─── DATA SHOWN ───
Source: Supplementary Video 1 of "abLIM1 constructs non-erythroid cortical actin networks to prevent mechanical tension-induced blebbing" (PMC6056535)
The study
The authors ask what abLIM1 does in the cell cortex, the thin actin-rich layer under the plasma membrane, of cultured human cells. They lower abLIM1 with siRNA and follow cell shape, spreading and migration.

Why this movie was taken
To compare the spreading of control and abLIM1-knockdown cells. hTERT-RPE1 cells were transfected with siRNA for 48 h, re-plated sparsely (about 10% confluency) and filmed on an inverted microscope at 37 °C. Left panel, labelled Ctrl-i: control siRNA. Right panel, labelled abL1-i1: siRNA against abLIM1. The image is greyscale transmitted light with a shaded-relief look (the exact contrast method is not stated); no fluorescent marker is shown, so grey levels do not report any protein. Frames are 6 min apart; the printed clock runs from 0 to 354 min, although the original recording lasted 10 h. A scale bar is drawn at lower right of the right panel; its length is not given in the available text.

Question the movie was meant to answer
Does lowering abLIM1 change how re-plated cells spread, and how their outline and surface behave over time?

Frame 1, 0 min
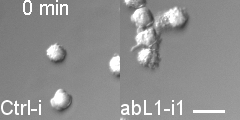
These are human retinal pigment epithelial cells just after re-plating, at the point where a suspended sphere must turn into a flat, attached cell. Normally integrins grip the substrate, Arp2/3-driven actin polymerisation pushes lamellipodia outward, and the cortex, an actin mesh bound to the membrane and tensed by myosin II, holds the surface together while spare membrane folds are drawn out. Where the mesh is weak or detaches, cytoplasmic pressure can inflate the membrane into blebs. By depleting abLIM1, an actin binder, the experiment asks how far this cortex depends on it during spreading.

The control cells have barely begun: they are still compact and tall, giving strong relief, with no flat margin. One has a finely rough surface, probably stored membrane folds or small blebs; another carries a few smooth, rounded lobes, so a bumpy surface at this stage is not specific to knockdown.

The knockdown cells sit mostly in a touching chain, with thin processes crossing between bodies. At least two already extend lower, granular, ragged-edged regions beside a thick cell body, either early protrusion or clustered blebs. One frame cannot separate these, and neighbour contact or unequal attachment time could also explain the head start.

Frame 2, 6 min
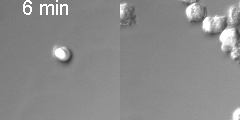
The cells are still at the earliest stage of attachment, probably held by few or weak adhesions. Their arrangement changes wholesale within 6 min: only one of three control cells is in view, and the knockdown chain is replaced by a differently arranged cluster. The control cell lies near an earlier one but cannot be securely matched to it. Such jumps are far too fast for crawling by RPE1 cells; loose cells probably drifted, or the field was repositioned, so this is not migration.

The control cell now in view is compact, tall and smooth, with at most a slight low rim, so spreading has not clearly begun. Most knockdown cells are also rounded, with bumpy surfaces; one has a smooth, bleb-like lobe and another a low, ragged apron. Surface roughness therefore recurs with knockdown, hinting at a less well restrained cortex, but the head start suggested earlier now looks weaker: it belongs to some cells, not the group.

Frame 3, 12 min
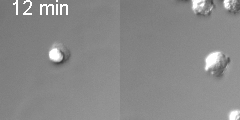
The control cell has probably gained a foothold and begun to spread. It stays in nearly the same place, so it can now be followed, and its low margin has widened into a smooth apron. Its faint relief fits a thin, actin-driven lamella on new integrin adhesions, although a broad, flattened bleb is not excluded. The apron lies on a different flank from the slight rim at 6 min, while the tall body has shifted the other way by about a third of its width. The body probably still rocks over a footprint that is only starting to grip, so the visible side need not be where contact is firmest.

The knockdown cells are regrouping again. The touching cluster has gone, while a cell at the edge of the field stays roughly put. This favours loosely held cells drifting over a repositioned field, at least for this interval. The cell now isolated has a thick body, a granular lower flank and small knobs along its edge. Neighbour contact is therefore not needed for this roughness, which suits local blebbing from a weak cortex, but ragged early protrusions or membrane folds could look similar.

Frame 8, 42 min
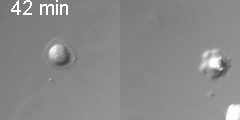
The control cell has switched from tentative contact to orderly spreading. Its low margin keeps changing sides up to 24 min, probably as the body rocks over its base, then nearly encircles the cell by 30 min and widens slowly, so that the footprint grows by about half between 12 and 42 min. The thin, continuous rim fits an actin-driven lamella on new adhesions. From 36 min the body looks broader with gentler relief, suggesting it is flattening, though a focus shift could contribute.

The knockdown cell, now staying in place, pushes out its surface locally instead. Knobs and lobes come and go around a thick body until, by 42 min, rounded lobes surround much of it. This remodelling favours blebbing over steady ragged lamellipodia: pressure probably inflates membrane where the depleted cortex holds it poorly. Its outline widens late but forms no smooth rim. In other cells a bleb swells for 10 to 30 s and is pulled back over 1 to 2 min (PMC4632591), so six-minute sampling misses most cycles, and each condition now rests largely on one cell.

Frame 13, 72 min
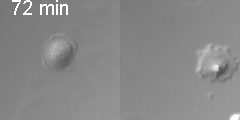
Both cells are now flattening, but in different ways. The control cell lowers its whole body into a broad, gentle dome that gradually fills the area already claimed by its thin rim. Its footprint grows by about a third from 42 min, so cytoplasm is probably following the advancing lamella as new adhesions hold it and a tensed cortex keeps the shape even.

The knockdown cell passes from lobed to sheet-like: most rounded lobes merge or subside between 42 and 48 min, and by 60 to 66 min a low apron surrounds a small, steep, rough peak. This corrects my emphasis on blebbing: lowered abLIM1 has not prevented lamella formation. This cell matches the control's area at 48 to 54 min and covers about a fifth more by 72 min. Its margin stays unstable, with knobs and notches shifting between frames and, by 72 min, a raised ridge along one side. Actin-driven ruffling or local retraction is now likelier there than large blebs, perhaps because the weakened cortex coordinates the edge poorly. Two cells cannot exclude ordinary variation.

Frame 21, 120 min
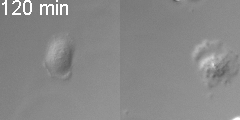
The control cell is turning from radial spreading to an elongated shape. From about 84 min its dome draws out along one axis and narrows across it, its length-to-width ratio rising from about 1.1 at 72 min to 1.5 by 102 min with little net gain in area. By 114 min its thin rim is clearest at the two ends; by 120 min it remains along one end and flank, while the opposite side is steep. Probably protrusion is being confined to the ends while contractile actomyosin holds the sides, an early step towards polarity, although no front has been settled.

The knockdown cell keeps spreading while it remakes its edge. Its area rises by about a quarter to 108 min, then levels off near 1.4 times the control's, although part of its margin now reaches the limit of the field. Its raised ridge repeatedly reforms or shifts, so ruffling persists: actin-driven sheets probably lift and fold back where adhesions fail to hold them. Long, continuous ridges at 78, 96 and 114 min weaken my suggestion of a poorly coordinated edge, but much of the margin is beaded at 84 to 90 min, so small blebs may form beside the ruffles. The small peak broadens into a coarse, lumpy body, perhaps from dorsal folds or small blebs. By 120 min one margin has withdrawn beside a persisting ruffled sheet, making the outline asymmetric without stable elongation.

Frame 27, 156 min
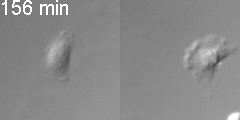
The knockdown cell is becoming front-rear polarised. From 126 to 144 min a long, arched ruffle keeps re-forming over the same broad margin, so actin assembly probably stays concentrated there, and this edge advances modestly. At 150 min the ruffle fades and the body looks smoother, a brief lull or partly a focus shift. By 156 min the opposite margin has pulled in within one 6-min step, leaving tapered processes that run to a steep, creased body. Myosin II contraction probably broke weaker adhesions while a few held. The asymmetry seen at 120 min is thus more than passing edge instability, although its persistence is untested.

The control cell narrows further and keeps one straight, steep flank. Small ruffles come and go at its two ends, supporting confined protrusion, but neither end wins and the cell barely moves. Its contractile sides and competing ends probably balance. Depleting abLIM1 therefore does not abolish polarity in this cell.

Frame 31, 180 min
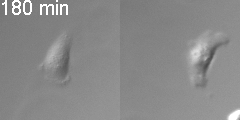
The knockdown cell does not keep the front it had established. By 162 min the tapered process at its rear has swollen into a ruffled protrusion, so actin assembly restarts where the cell had been retracting. That end then pulls back, and by 168 to 174 min the jagged rear tightens into one steep, smooth edge, probably an actomyosin bundle strung between remaining adhesions. The broad margin still holds at 174 min, lumpy but without its long ruffle. By 180 min it has withdrawn, leaving a tall, narrow body along the concave rear edge with flat protrusions at both ends. The persistence left untested at 156 min was therefore short; the weakened cortex may stabilise a front poorly, although newly spread cells often switch fronts.

The control cell changes more gradually, from oblong to wedge. One end tapers and loses its rim, while the other widens, ruffles and advances slightly; a small process persists on its flank. The balance between ends is tipping, but the cell has hardly moved.

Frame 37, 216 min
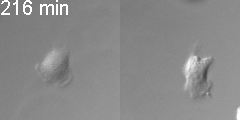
Both cells now resolve the contest between their ends by pulling one in. The control keeps its wedge shape until 210 min, then its tapered end withdraws within 6 min, leaving faint threads, probably retraction fibres still stuck to the substrate. Actomyosin tension has likely broken the rear adhesions. The cell body gathers into a rounded dome behind the wide end, which ruffles but hardly advances.

The knockdown cell first re-expands one end as a broad apron at 186 min, so actin assembly restarts there. By 204 min small round knobs crowd this end and much of the body; by 210 min most have gone. Sharper focus helps reveal the knobs, but 210 min is equally sharp, so their loss is real. This suggests a burst of blebbing from a poorly held cortex, reviving an explanation I had played down, though folded membrane is possible. By 216 min that end has collapsed to two horns and thin fibres, while the opposite end spreads forward, a further polarity switch.

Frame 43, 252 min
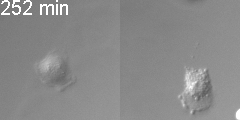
The knockdown cell now keeps one front and begins to migrate, while contraction repeatedly pulls in its rear. That end re-extends with a ruffled tip at 222 min, shortens by 234 min, partly re-extends, then collapses by 252 min to a blunt edge, leaving specks probably torn from old adhesions. Meanwhile, the opposite lamella advances overall. Holding one front for 36 min weakens my suggestion that the depleted cortex stabilises fronts poorly.

Knobs crowd the body and rear at 228 min, largely clear by 240 min, then return at 246 min, while the thin lamella stays mostly smooth. Both bursts precede rear withdrawal, as at 204 min, so myosin II tension probably raises pressure and blebs membrane where the cortex holds it weakly. Since the cell is still long when they appear, membrane folded by shrinkage is less likely.

The control stays domed and finely textured. Its rear threads dwindle and its front ruffles, but it barely moves, so less contraction could also explain its calmer surface.

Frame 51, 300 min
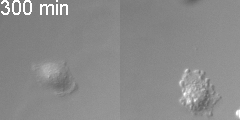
The knockdown cell loses the front it had been following, and its blebbing changes from brief bursts to a sustained state. Its rear shortens until 258 min and its front stalls with a knobbed edge. At 264 min the cell partly recovers: a wide, mostly smooth lamella is back at the front and the old rear puts out a short process, though the body stays knobbed. By 270 min that process is pulled in and knobs ring the whole cell, front edge included. The old rear re-extends again at 276 min and broadens into a low region by 300 min, while the former smooth lamella is replaced by a knobbed margin. Knobs now persist through this re-extension, so my link between bursts and rear withdrawal was too narrow. Myosin-driven pressure probably keeps finding poorly held membrane around the cell, competing with actin-driven protrusion for one stable front. Apoptotic blebbing could look similar, but continued attachment and re-spreading argue against it so far.

The control cell draws its dome out again, with a small rear process from 270 min and a ruffled front that creeps forward. Renewed elongation without widespread knobs suggests its cortex stays anchored under tension, though its softer focus could hide small blebs.

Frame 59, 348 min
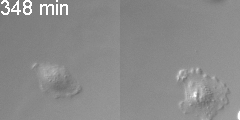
The knockdown cell breaks out of its blebbing state and spreads again, so my "sustained state" at 300 min was only a longer episode. Knobs still ring it at 306 min, but the switch comes within the next 6 min: by 312 min one flank has tightened into a steep, straight edge between two corners, and opposite it a sheet with a raised ridge opens across the former front-rear axis. The sheet widens and thins to 330 min, and by 348 min the visible area is about a third larger. Actin assembly and new adhesions probably outcompete blebbing on one flank while actomyosin tenses the other. This recovery further argues against apoptosis. Blebbing does not stop altogether: fine bumps remain on the body and a round knob swells at one corner at 324 min. At 348 min knobs return in number along the sheet's edge and cluster at that corner, while the body stays flatter. Blebs probably form there as the membrane loses support, though small ruffles could contribute.

The control cell stays elongated on one axis. Its front ruffles and creeps forward, and its body flattens somewhat. Even in sharper focus at 348 min it shows only fine texture and one small rear knob, strengthening the contrast in surface stability between these two cells.

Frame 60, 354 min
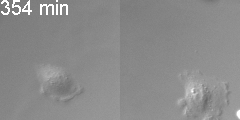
The knockdown cell clears most of its edge knobs within 6 min, so this bout was brief too. Cortical actin and myosin II probably re-form under the bulged membrane and pull it back. The corner cluster shrinks to faint remnants, and the sheet's margin beside it becomes indistinct, either flattened or partly withdrawn. The outer edge holds its position with a straighter, ruffle-like ridge. Small knobs persist on the body and a rounded lobe swells at the opposite process, so the surface has not settled. Slightly softer focus may hide some knobs, but not the whole cluster.

The control cell gathers its front into one long, continuous, arched ruffle that edges forward, while its rear knob disappears, withdrawn or blurred.

Over these 354 min, knockdown did not block spreading or polarity; this cell ends with about 1.5 times the control's area. The difference in this pair is stability: the knockdown cell repeatedly blebs and switches fronts, while the control, apart from one abrupt rear withdrawal at 216 min, changes shape gradually. That fits weaker cortical support, but one cell per condition cannot establish it.

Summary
Spreading balances actin-driven protrusion, adhesion and myosin II tension, while the cortex holds the membrane against cytoplasmic pressure. Single cells can be followed only after early drifting or repositioning.

The control cell first rocks over its base, forms a smooth rim around a tall body by 30 to 42 min, then flattens into a dome by 72 min. It elongates from about 84 min, withdraws its tapered end at 216 min, rounds up, then lengthens again and creeps forward behind a ruffle by 354 min.

The knockdown cell is lobed at 42 min but spreads as a low apron from 48 to 66 min and keeps gaining area until about 108 min. It polarises by 156 min, loses that front by 180 min, and migrates for a while until 252 min. Knobs, probably blebs, crowd its surface around 204 and 228 min and from 246 to 306 min, with the front lamella briefly smooth at 264 min. They largely clear from its rim by 312 min and return briefly at 348 min. Between bouts it extends sheets, so lowered abLIM1 leaves its protrusive machinery working. Weaker membrane support is the likely link, though neither cortex nor tension was measured.

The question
The movie answers partly. Lowering abLIM1 does not stop spreading: this cell matches the control's area at 48 to 54 min, covers about a fifth more at 72 min and about 1.4 times as much from 108 min, even with part of its margin at the limit of the field. It already covered about a quarter more at 12 to 18 min, so it may simply be a larger cell. The clear difference is in how the surface behaves. The control is smooth-rimmed at 42 min and finely textured at 252 and 354 min; the knockdown cell is lobed at 42 min, knobbed at 252 min and irregular at 354 min. Its outline also switches fronts more often. This fits a cortex that holds the membrane poorly. Two companion movies of the paper support the surface reading: a fluorescently labelled abLIM1-depleted cell shows hollow, round blebs that appear within 10 s and shrink over 1 to 2 min, and several more knockdown cells develop knobs while a migrating control stays smooth. However, this movie follows one cell per condition, both conditions had bumpy cells at 0 min, blebs are also common in other cells just after seeding (PMC4773234), attachment times may differ, and no rescue or second siRNA is shown, so cause and typical spreading rate remain open.

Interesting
First, blebbing comes in reversible bouts, some clearing within 6 to 12 min. A companion knockdown cell likewise clears and regains its knobs between frames. Contractility may fluctuate around a threshold that a weak cortex cannot withstand. I am fairly sure of the bouts, unsure of the cause; softer focus before about 204 min could have hidden earlier small blebs. Faster imaging of membrane, actin and a RhoA sensor, with myosin inhibition, would test it.

Second, knobs crowd the thick body and rear at 252 min, while the thin front lamella is mostly smooth, except along one side. An elongated knockdown cell in a companion movie shows the same split. abLIM1 may matter more for cortical than lamellar actin. Confidence is moderate to low, because the lamella here later became knobbed too. Localising abLIM1 and comparing both networks in many cells, with rescue, would test this.

Third, the knockdown cell repeatedly re-extends ends that were retracting, as at 162, 264 and 276 min. Uneven tension or blebbing may destabilise polarity. Confidence is low, since newly spread cells often switch fronts and the elongated companion knockdown cell keeps one leading sheet for more than an hour. Tracking many cells on narrow adhesive lines, with and without myosin inhibition, would show whether switching is more frequent.
───
→ TASK BRIEF:
Go back to the listing above and write out the lines starting at the one with "The control cells" and ending at the one with "The cells are", inclusive, exactly and without pictures.

→ SOLUTION TO THE PROBLEM:
The control cells have barely begun: they are still compact and tall, giving strong relief, with no flat margin. One has a finely rough surface, probably stored membrane folds or small blebs; another carries a few smooth, rounded lobes, so a bumpy surface at this stage is not specific to knockdown.

The knockdown cells sit mostly in a touching chain, with thin processes crossing between bodies. At least two already extend lower, granular, ragged-edged regions beside a thick cell body, either early protrusion or clustered blebs. One frame cannot separate these, and neighbour contact or unequal attachment time could also explain the head start.

Frame 2, 6 min
The cells are still at the earliest stage of attachment, probably held by few or weak adhesions. Their arrangement changes wholesale within 6 min: only one of three control cells is in view, and the knockdown chain is replaced by a differently arranged cluster. The control cell lies near an earlier one but cannot be securely matched to it. Such jumps are far too fast for crawling by RPE1 cells; loose cells probably drifted, or the field was repositioned, so this is not migration.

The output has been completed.